The FDA approved Acorda Therapeutics’ Ampyra (dalfampridine) extended-release tablets, designed to be administered in daily 10-mg doses. The agency’s approval was based on clinical trials that showed patients treated with the drug had faster walking speeds than those who received placebo. Ireland-based Elan will manufacture the drug using its technology platform, while Acorda will market it in the United States. Biogen Idec will market it in other countries.
“Trouble with walking is one of the most debilitating problems people with MS face,” FDA Center for Drug Evaluation and Research Division of Neurology Products director Russell Katz said.
Roche seeks to make injectable device for Herceptin
BASEL, Switzerland Roche is investing 190 million Swiss francs (U.S. $182 million) into production of a new device that will allow self-administration of one of its breast cancer drugs, the Swiss drug maker announced Wednesday.
The company said the device uses Halozyme Therapeutics’ “Enhanze” technology to allow patients taking Herceptin (trastuzumab) to administer a formulation of the drug themselves without infusion by injecting it into the tissue under the skin. The drug is normally administered by infusion. Infusion takes an hour, but subcutaneous injection takes around five minutes.
Roche said the money would go into production sites in Kaiseraugst, Switzerland, and Mannheim, Germany.

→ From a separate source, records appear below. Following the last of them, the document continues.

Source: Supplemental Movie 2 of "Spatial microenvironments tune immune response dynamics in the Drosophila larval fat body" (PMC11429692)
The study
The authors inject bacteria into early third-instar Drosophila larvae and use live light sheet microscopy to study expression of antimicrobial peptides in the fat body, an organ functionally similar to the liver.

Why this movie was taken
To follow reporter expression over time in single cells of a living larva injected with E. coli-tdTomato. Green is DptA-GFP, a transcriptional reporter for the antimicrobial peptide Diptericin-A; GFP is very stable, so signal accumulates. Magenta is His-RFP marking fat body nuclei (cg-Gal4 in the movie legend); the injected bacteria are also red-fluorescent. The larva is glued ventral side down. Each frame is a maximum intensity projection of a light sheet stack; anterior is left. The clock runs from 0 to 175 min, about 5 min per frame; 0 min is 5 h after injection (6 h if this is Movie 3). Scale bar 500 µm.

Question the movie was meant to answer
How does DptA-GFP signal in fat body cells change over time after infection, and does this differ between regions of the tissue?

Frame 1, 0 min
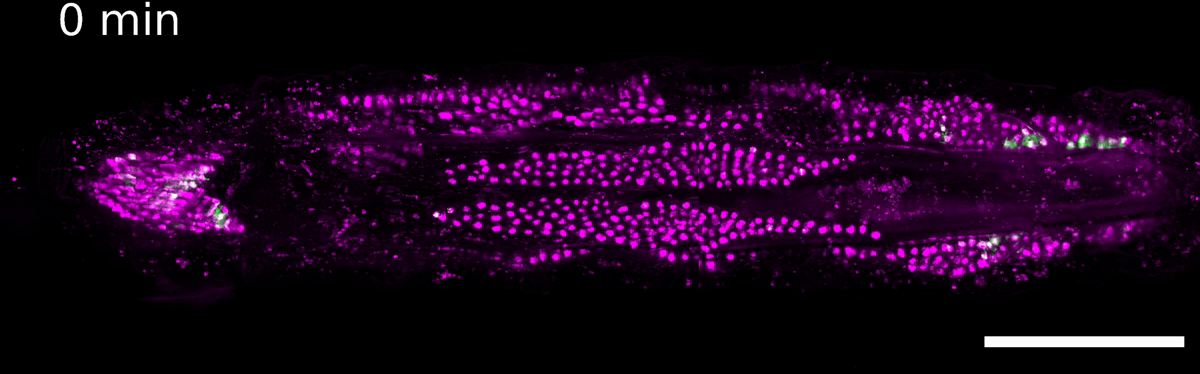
The larval fat body is a sheet of large polyploid cells bathed in hemolymph, combining liver-like metabolism with the secretion of antimicrobial peptides. From other work, DAP-type peptidoglycan from Gram-negative bacteria such as E. coli activates the receptor PGRP-LC and the Imd pathway. The NF-κB factor Relish is then cleaved, enters the nucleus and switches on Diptericin-A. Because hemolymph circulates, one might expect all fat body cells to respond together; following DptA-GFP in single cells tests that.

Five or six hours after injection, the response is patchy. His-RFP nuclei outline an anterior cluster, two long central lobes and lateral strips running toward the tail, yet most of these cells lack detectable DptA-GFP. Reporter has built up in scattered cells of the anterior cluster and the posterior lateral lobes, where GFP fills the cytoplasm of a few cells beside silent neighbours. The central lobes are almost entirely off. Since GFP must be made and mature, these cells probably activated the promoter earlier; others may be induced but still below detection. Specks outside the lobes could be tdTomato bacteria, free or engulfed, or His-RFP hemocytes, since cg-Gal4 is also active in blood cells. One frame cannot tell whether the bright regions started earlier or simply express more strongly.

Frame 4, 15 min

A phase 3 clinical trial evaluating the formulation is ongoing.
“We always strive to improve our products and manufacturing technologies, which in turn benefit our patients,” Roche Pharma Global Technical Operations head Pat Yang said. “This innovative formulation and the associated new device are designed to simplify patients’ lives.”

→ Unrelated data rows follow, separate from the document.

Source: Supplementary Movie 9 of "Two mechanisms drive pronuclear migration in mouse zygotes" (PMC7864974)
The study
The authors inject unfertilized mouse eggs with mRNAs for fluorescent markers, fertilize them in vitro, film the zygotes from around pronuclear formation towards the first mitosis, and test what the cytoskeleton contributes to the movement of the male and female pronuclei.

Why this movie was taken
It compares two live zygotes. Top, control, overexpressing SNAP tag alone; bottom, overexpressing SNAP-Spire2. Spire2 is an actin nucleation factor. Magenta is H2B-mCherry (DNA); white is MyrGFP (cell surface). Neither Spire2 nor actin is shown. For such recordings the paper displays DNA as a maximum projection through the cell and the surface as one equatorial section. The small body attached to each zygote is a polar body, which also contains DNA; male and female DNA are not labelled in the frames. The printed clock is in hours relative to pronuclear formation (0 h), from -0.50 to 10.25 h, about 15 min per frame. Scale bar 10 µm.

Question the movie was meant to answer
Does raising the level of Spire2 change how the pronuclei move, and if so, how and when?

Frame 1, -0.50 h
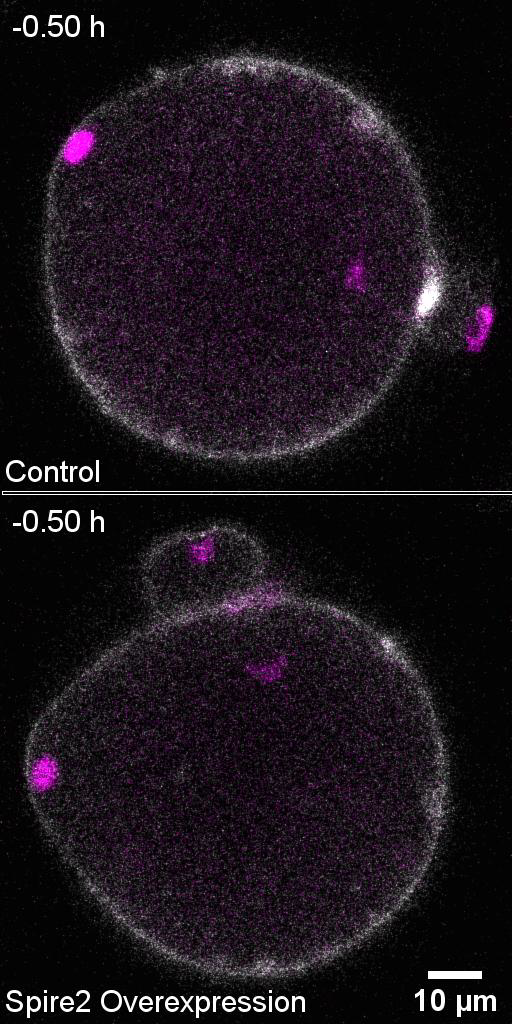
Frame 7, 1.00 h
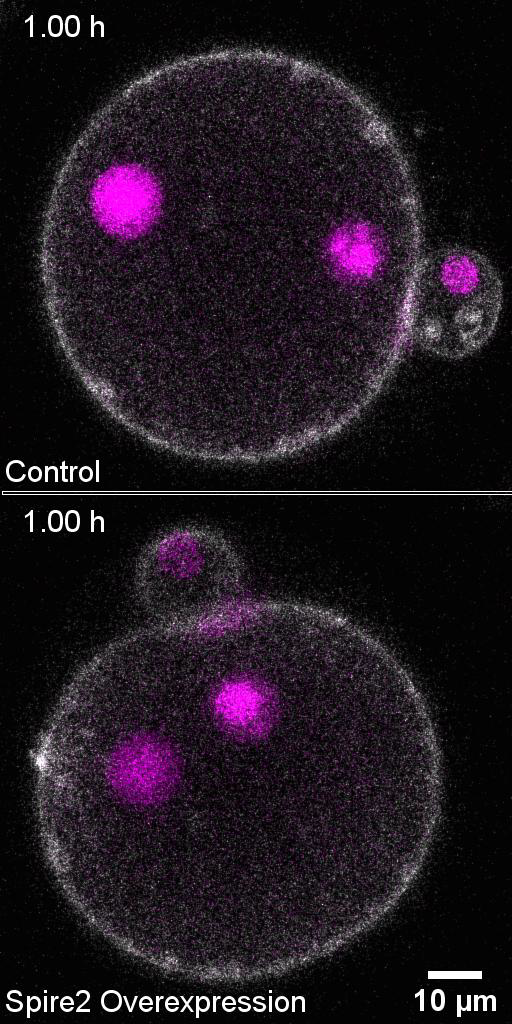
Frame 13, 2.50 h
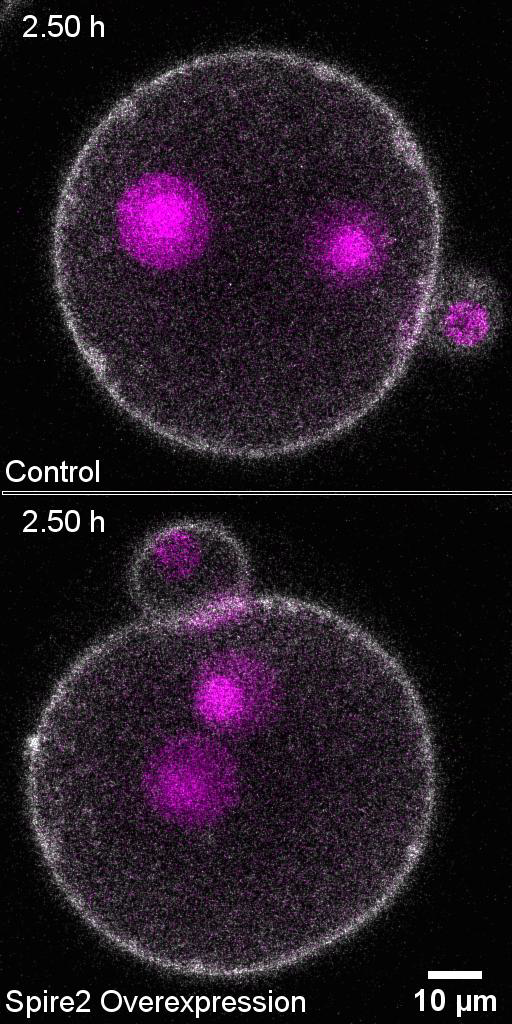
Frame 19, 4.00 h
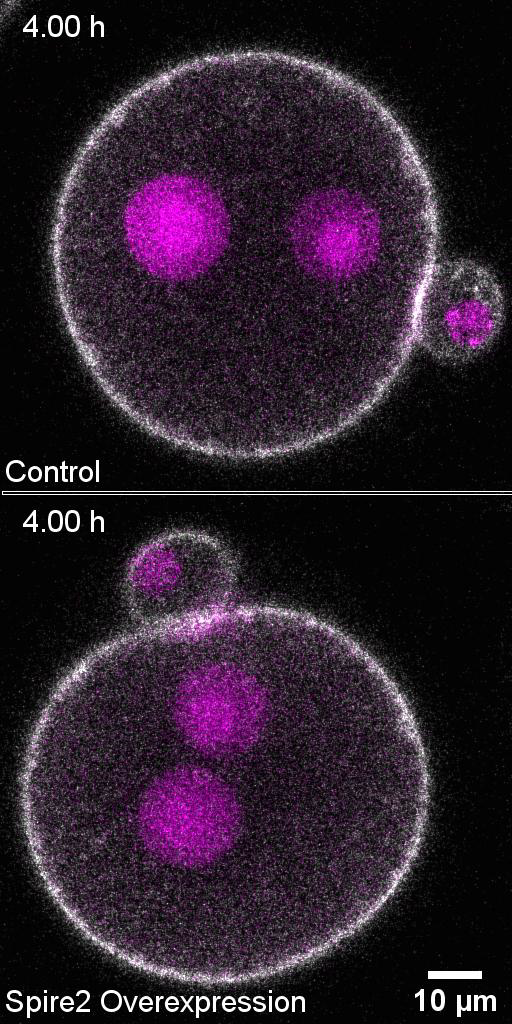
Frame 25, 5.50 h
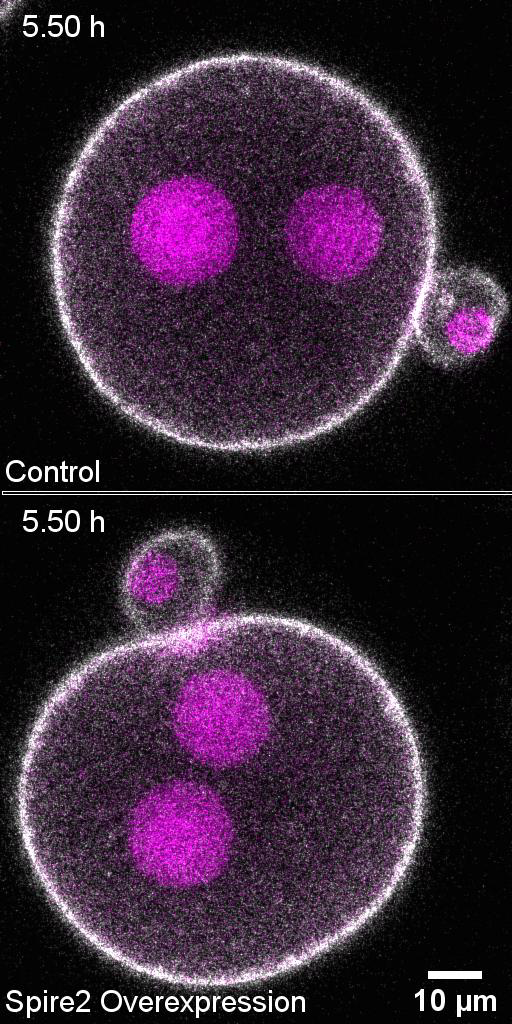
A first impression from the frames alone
Polar body is transiently two-lobed over a stretched DNA bar, then rounds up as the fertilization cone collapses. Seen: at -0.25 and 0.00 h the polar-body outline has a notch at its outer edge with a horizontally stretched H2B bar just beneath it. By 0.25 h the outline is a single smooth lobe and the DNA is becoming compact and round. The fertilization cone is large at -0.25 h, smaller at 0.00 h and nearly gone at 0.25 h. Inference: chromatin lying against a cortex can organise actin-rich protrusion and flanking contraction, so the polar body may be attempting an abortive furrow or bulging around its own chromatin. The near-simultaneous relaxation of both structures suggests one cell-cycle switch in chromatin-driven cortical activity acting in two compartments. The notes do not mention it.

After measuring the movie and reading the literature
One polar body is briefly notched, then rounds
In one mouse zygote of those filmed, the small discarded cell (polar body) has a dent over its DNA for about half an hour and becomes round in the same 15 minutes as the bulge over the sperm DNA flattens; what causes the dent was not tested.

The tests that would decide the cause, 3D imaging with actin, myosin and Ran reporters, cannot be run here. The notch is clear in one zygote and absent from the two other readable polar bodies near pronuclear formation. The claim is therefore narrow.

After fertilization a mouse egg discards half of its maternal chromatids in the second polar body, while the cortex over the sperm DNA bulges as the fertilization cone. The first reader saw that the Spire2 zygote's polar body is briefly two-lobed over a DNA bar, then rounds as the cone collapses.

What was seen holds. The traced outer membrane is dented by about 0.9 µm at -0.50 and -0.25 h and by 2.3 µm at 0 h; later frames give 0.14-0.58 µm. The body widens to 25 µm, then narrows to 17-20 µm. Its DNA goes from an aspect ratio of 3.5 to 1.1 by 0.50 h. The cone measures 6.2, 7.1, 4.9, 0.7, 0.4 µm over -0.50 to 0.50 h. Both pronuclei swell in the same frames.

The two shapes are not in lock step: the dent deepens while the cone shrinks, and they merely finish in the same 15-minute interval, to which the clock is aligned. In the control, polar-body DNA compacts while the cone persists to 0.25 h. One other zygote (Movie 2 DMSO) looks lobed at 0.75 h, after its DNA had rounded. These results speak against a simple shared switch acting on polar-body shape. Bar-to-round DNA is ordinary: it was measured in the main control, Movie 1 and Movie 2 DMSO, and Fig. 6g prints it.

A loose timing link through meiotic exit is likely (75%), and largely known: the cone is an abortive polar body extrusion that regresses by pronuclear formation (PMC2746308). The cause of the dent is open. Chromatin-driven actomyosin leads at about 40%, because a myosin ring is kept in the nascent polar body (PMC8448345). Passive flattening or blebbing is nearly as likely (35%). An abortive furrow is unlikely, since the dent slides over the DNA and the DNA never splits. Two overlapping bodies are unlikely but need a z-stack. Spire2 may contribute, but there is one cell per arm.

Fig. 5b prints the notched polar body without comment, and no text passage found discusses it. What remains new is one transient dent in one cell, cause untested.

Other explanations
1) Passive shape (about 35%): flattening against the zona, blebbing or relaxing after abscission. For: the body is wide and flat-topped when notched; 0 of 2 other readable bodies share the notch; Movie 2 DMSO is lobed at 0.75 h away from its DNA and Movie 15 nocodazole is irregular. Against: the cusp is sharp and vanishes as the DNA decondenses. The zona is not visible, so not excluded. 2) Abortive furrow in the polar body (about 10%). For: deepens to 2.3 µm over the DNA bar. Against: it moves about 4.5 µm relative to the DNA between frames 2 and 3, is shallow in a body 25 µm wide, the DNA never separates; the published midzone furrow is elsewhere. 3) Two overlapping polar bodies (about 10%). For: two lobes; debris-like patch at the junction; no z-stack. Against: one continuous outline, one DNA mass, no membrane between lobes. 4) Imaging artefact (<5%): three distinct frames, three blurs. Spire2 overexpression could modify any of these: the only notched cell is the Spire2 cell (1 per arm; control outline out of plane); its cone is also larger (7.1 vs 2.7 µm maximum). Cannot be judged.

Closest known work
Nearest: PMC2746308 (opened, passages): the fertilization cone is an abortive polar body extrusion and regresses by pronuclear formation. Same: cone and polar body as one chromatin-driven cortical process, and time of collapse. Left as new: only the transient outer dent of one polar body, cause untested. PMC8448345 (opened, passages): Ran/Cdc42 cortex, two protrusions and a RhoA furrow in anaphase II, myosin ring kept in the nascent second polar body, inner protrusion collapses. Differs: the invagination is over the central spindle, not the outer pole. PMC3179692 (opened, passages): cap protrusion with unilateral, then bilateral furrow. PMC8404465 (opened, passages): two maternal actin caps and a cone in the same egg (n=31); shared relaxation not in the passages read. PMC7864974 (source): prints the shape in Fig. 5b. PMC3690527 and PMC6168559 seen only as search hits.

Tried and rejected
First threshold outline of the polar body failed; replaced by ridge tracing. First Spire2 cone fit was caught by label text; replaced by a check. Movie 2 DMSO ridge values (19.9, 12.6, 1.7, 5.5, 3.3 px for frames 1-5) are not used: in frames 1-2 the trace jumped to an internal bright patch; the image shows no clear notch there, but does look lobed at frame 4 (0.75 h), which is counted against the reading. Polar-body DNA ratios of the main control after frame 5 in a check are box errors. Going against a simple switch: main-control polar-body DNA is already compact (1.85/1.78 at -0.25 h, 1.55/1.52 at 0 h, 1.22 at 0.25 h) while its cone lasts to 0.25 h (2.2, 2.3, 1.9, 2.7, then 0.6 µm at 0.50 h), and reads 1.34/1.5 again at 0.50 h; Movie 1 is not monotonic (3.65, 1.86, 1.83, 2.71, 1.76, 2.12, 1.07 from -1.00 to 0.50 h). Searches gave no direct report of a bilobed second polar body, which is weak evidence of absence.

Clinical trial finds Novartis drug reduces progression of MS
BASEL, Switzerland An investigational drug for treating multiple sclerosis reduced progression of disability by more than 30%, according to results of a late-stage clinical trial recently published in The New England Journal of Medicine.
Novartis conducted two phase 3 trials of FTY720 (fingolimod), an oral treatment for MS, administering 0.5-mg and 1.25-mg doses to more than 2,300 patients. The Swiss drug maker applied for approval of the 0.5-mg dose with the Food and Drug Administration in December on account of its posing lower risk to patients.
In one study, which enrolled 1,272 patients and lasted for two years, patients taking the 0.5-mg dose experienced reductions in the risk of three-month and six-month confirmed disability progression by 30% and 37% compared with placebo, respectively, and got similar results from the 1.25-mg dose. In the one-year study, which enrolled 1,292 patients, the 0.5 mg dose reduced relapses by 52% compared with Biogen Idec’s Avonex (interferon beta-1a), while the 1.25-mg dose reduced them by 38%.
“Innovative science leading to new medicines for MS patients is greatly needed,” National Multiple Sclerosis Society EVP research and clinical programs John Richert said in a statement. “The positive results published in The New England Journal of Medicine showing benefit of fingolimod on the clinical and MRI outcomes assessed is very encouraging to MS patients, their families and their physicians.”